Não se trata aqui de propor uma reabilitação da estética parnasiana, nem de ignorar suas evidentes deficiências e limitações. Trata-se, na verdade, de tentar apreender o parnasianismo em sua real dimensão, como forma de compreender melhor um importante momento de nossa história político-social — relacionado à implementação do regime republicano no Brasil — e também literária, pois, afinal, poucos movimentos alcançaram tamanha popularidade entre seus contemporâneos, mesmo levando-se em conta a restrição que os baixos níveis de escolaridade impunham a sua repercussão social.


Referências bibliográficas:

ANDRADE, Mário de. “Mestres do Passado”. In: BRITO, Mário da Silva. História do modernismo brasileiro. 4ª ed. Rio de Janeiro: Civilização Brasileira, 1974, pp. 254-309.

CARPEAUX, Otto Maria. Pequena bibliografia crítica da Literatura Brasileira. Rio de Janeiro: Ministério da Educação e Saúde, 1951.

CASTELLO, J. Aderaldo & CANDIDO, Antonio. Presença da literatura brasileira: do romantismo ao simbolismo. 5ª ed. São Paulo: DIFEL, 1974.

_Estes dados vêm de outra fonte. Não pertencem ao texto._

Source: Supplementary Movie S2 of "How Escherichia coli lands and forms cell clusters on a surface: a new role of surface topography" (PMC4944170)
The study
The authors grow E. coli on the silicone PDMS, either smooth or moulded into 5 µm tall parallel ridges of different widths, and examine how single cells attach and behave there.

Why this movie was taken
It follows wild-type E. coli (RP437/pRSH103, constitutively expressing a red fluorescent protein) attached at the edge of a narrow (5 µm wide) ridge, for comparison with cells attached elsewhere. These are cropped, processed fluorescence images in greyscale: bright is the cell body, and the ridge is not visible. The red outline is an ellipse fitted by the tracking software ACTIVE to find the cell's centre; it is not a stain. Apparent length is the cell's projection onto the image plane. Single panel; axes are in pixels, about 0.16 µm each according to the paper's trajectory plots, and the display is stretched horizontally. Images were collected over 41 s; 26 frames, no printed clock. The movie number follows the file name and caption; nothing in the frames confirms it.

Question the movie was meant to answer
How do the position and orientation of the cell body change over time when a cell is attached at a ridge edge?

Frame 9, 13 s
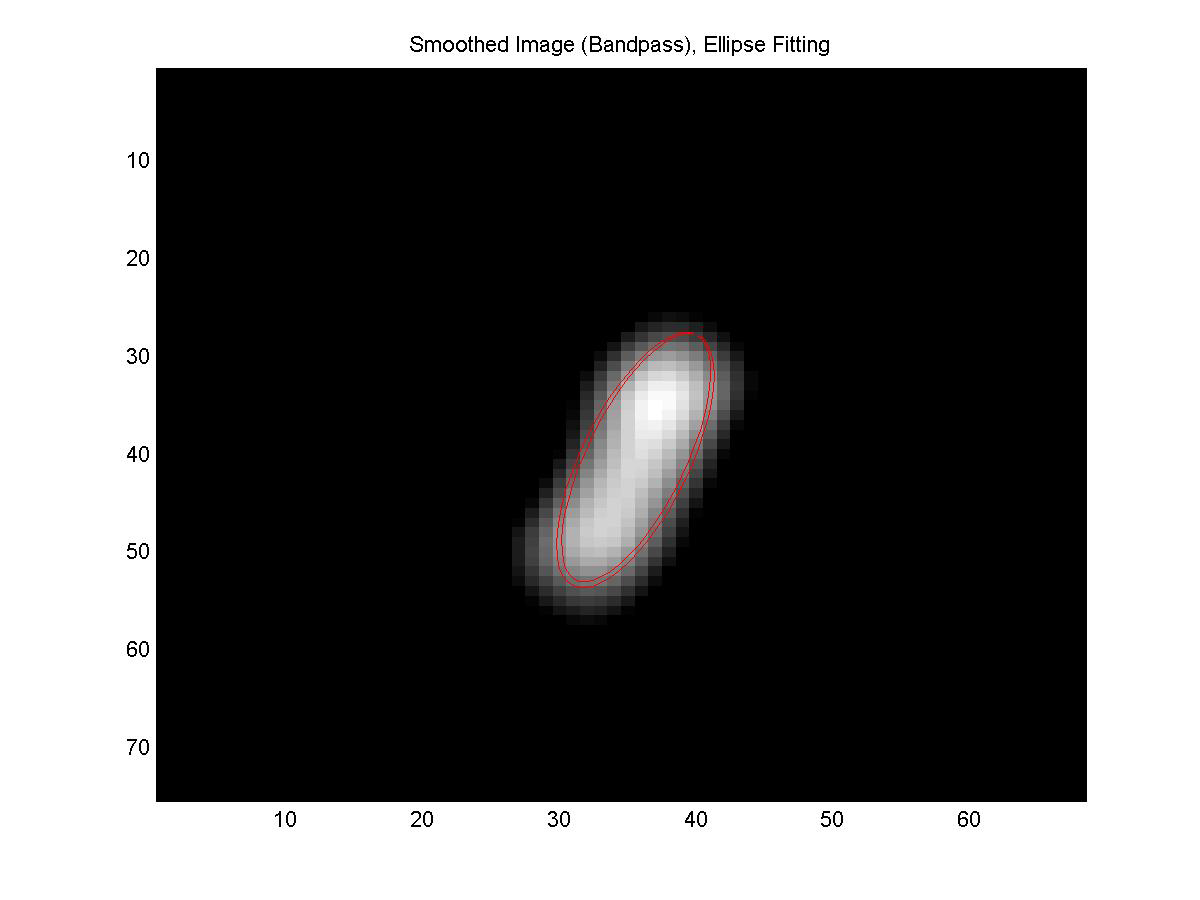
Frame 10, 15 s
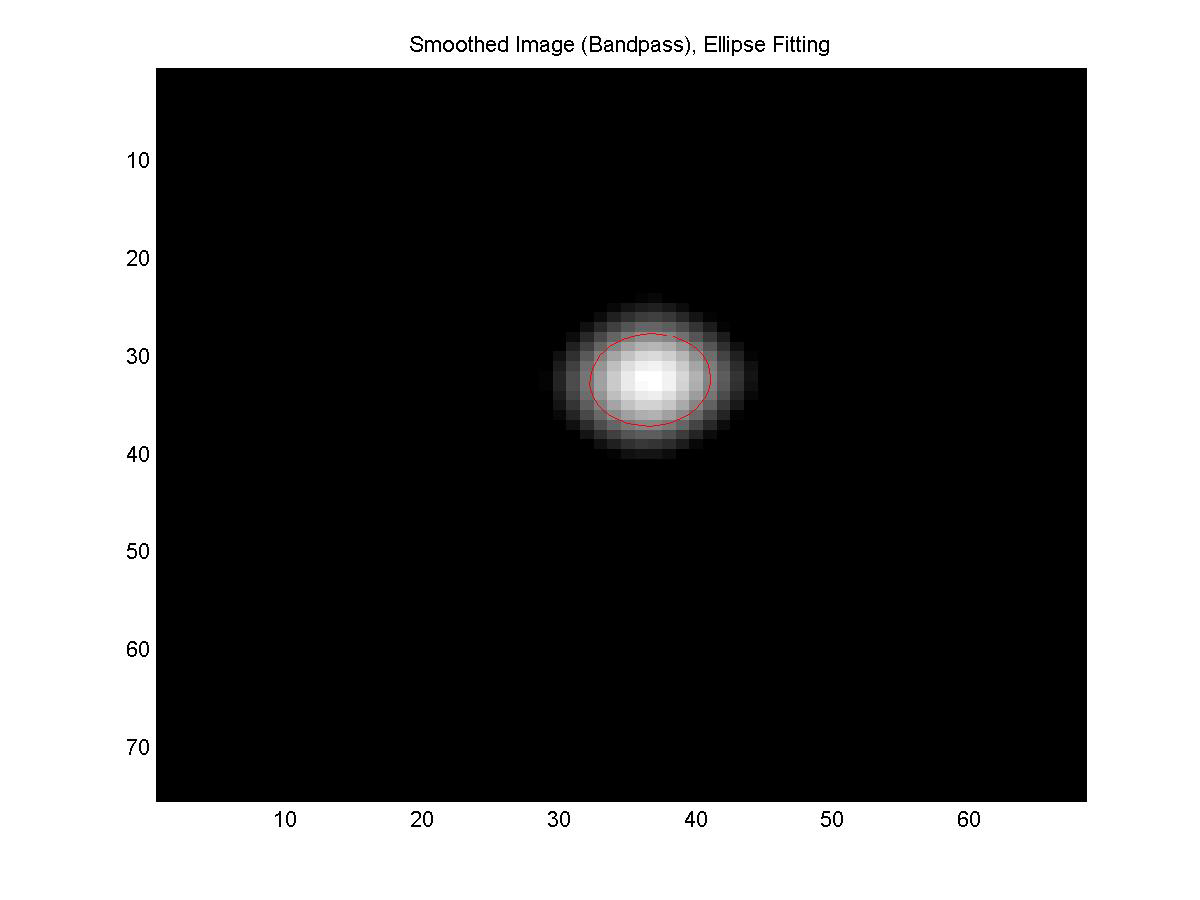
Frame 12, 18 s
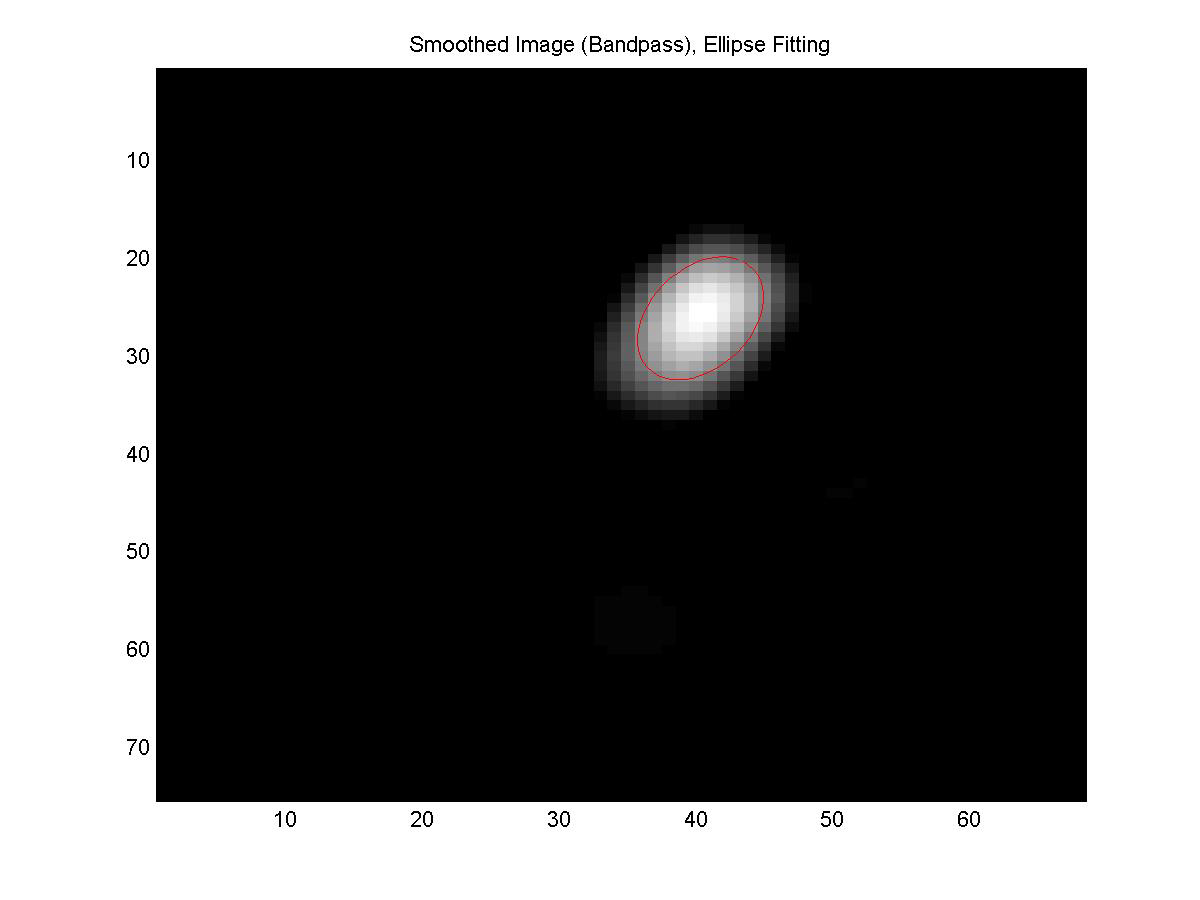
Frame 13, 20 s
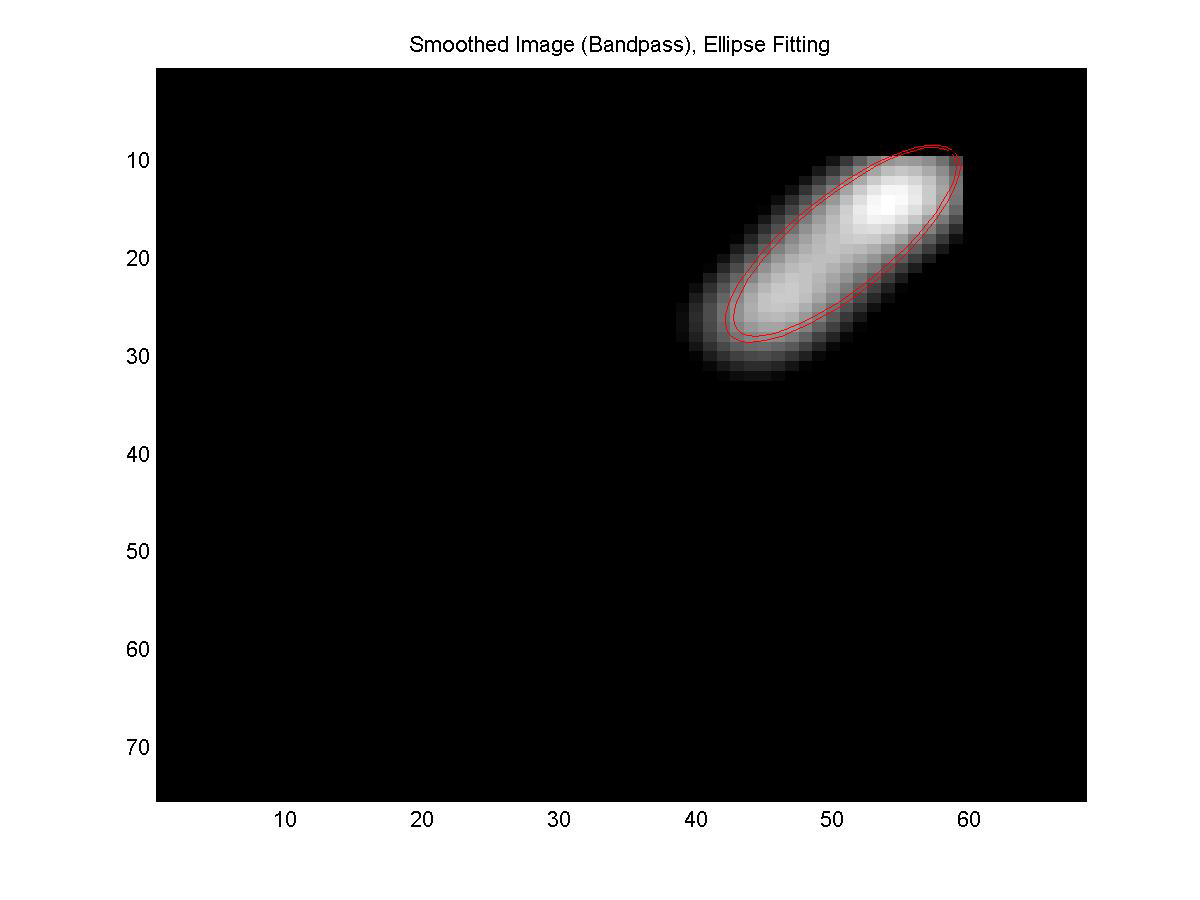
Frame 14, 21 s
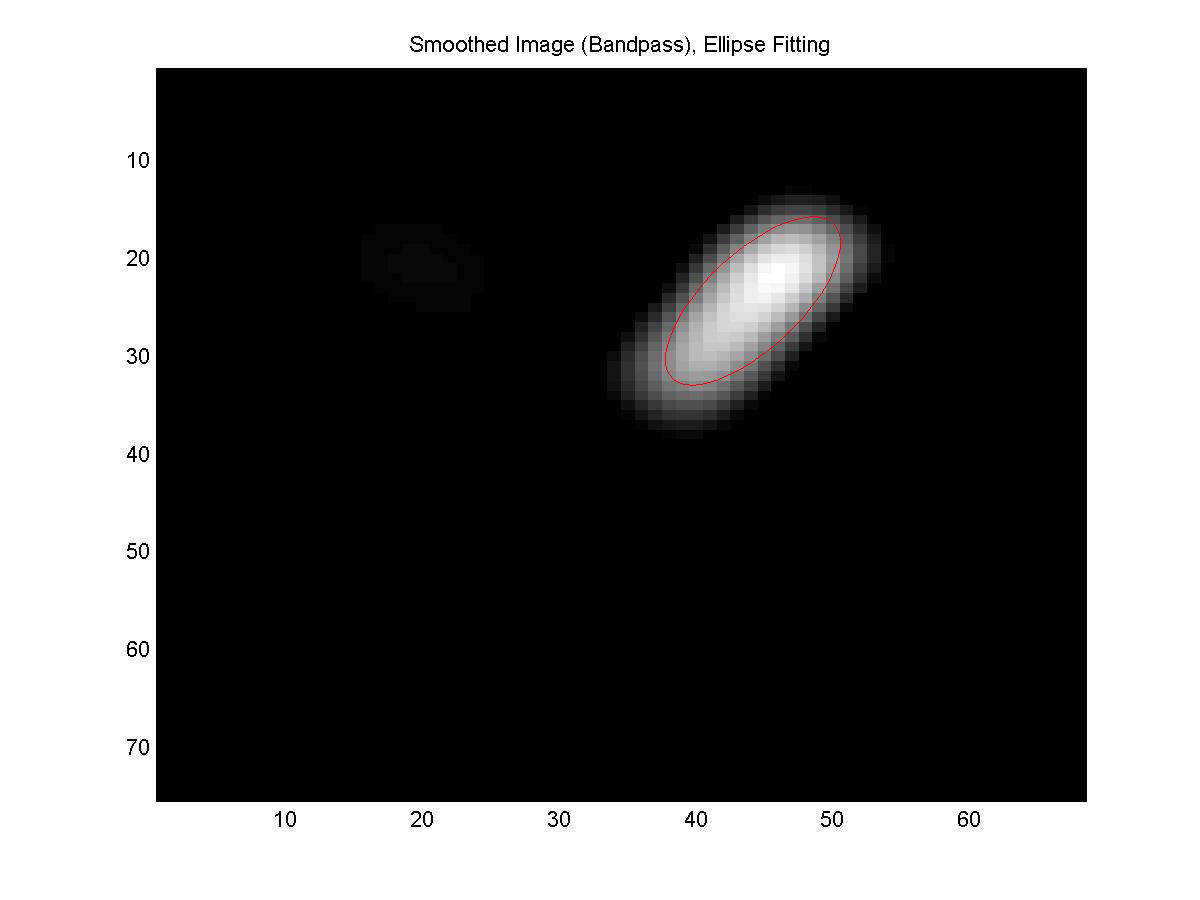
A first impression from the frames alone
Out-and-back somersault over one pole may explain the largest excursion. Seen: at 13 s the cell lies on one side of its brighter, near pole. At 15-18 s it is a short spot around that pole's location. At 20 s it lies on the opposite side along nearly the same line, with its trailing end only about 0.3 µm from where the near pole was at 13 s. It is near upright again at 23-25 s and by 28 s is back on the original side. A pivot at the 13 s pole position gives centre distances of about 2.2, 1.0, 0.3, 0.4 and 2.1 µm at 13, 15, 16, 18 and 20 s, close to what a rod of 4.5 µm passing through vertical should give, except at 15 s. Inference: the same pole could stay held throughout. That would explain why the bright-side end looked held at 15 s and the dim-side end at 23 s. It needs a hinge free through about 180° in a vertical plane, plausible at an edge. The return requires the pivot to shift or flex by roughly 1 µm.

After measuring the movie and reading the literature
Edge-held bacterium swings across its attachment point
Once in a 41-second movie, one bacterium held near an end at a ridge edge stood up steeply, lay down on the opposite side of its attachment point and came back, most simply because it was rotating on the side of the ridge, although which end was held could not be tested.

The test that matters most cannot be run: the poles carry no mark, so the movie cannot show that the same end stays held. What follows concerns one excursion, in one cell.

MONTALEGRE, Duarte de. Ensaio sobre o Parnasianismo brasileiro. Coimbra: Coimbra Ed. Lda, 1945.

OLIVEIRA, José Osório de. História breve da literatura brasileira. Edição revista e aumentada. São Paulo: Martins Fontes, 1939.

RAMOS, Péricles Eugênio da Silva. “A renovação da poesia parnasiana”. In: COUTINHO Afrânio (org.). A literatura no Brasil: era realista/era de transição. 7ª ed. São Paulo: Global, 2004, p. 91-149.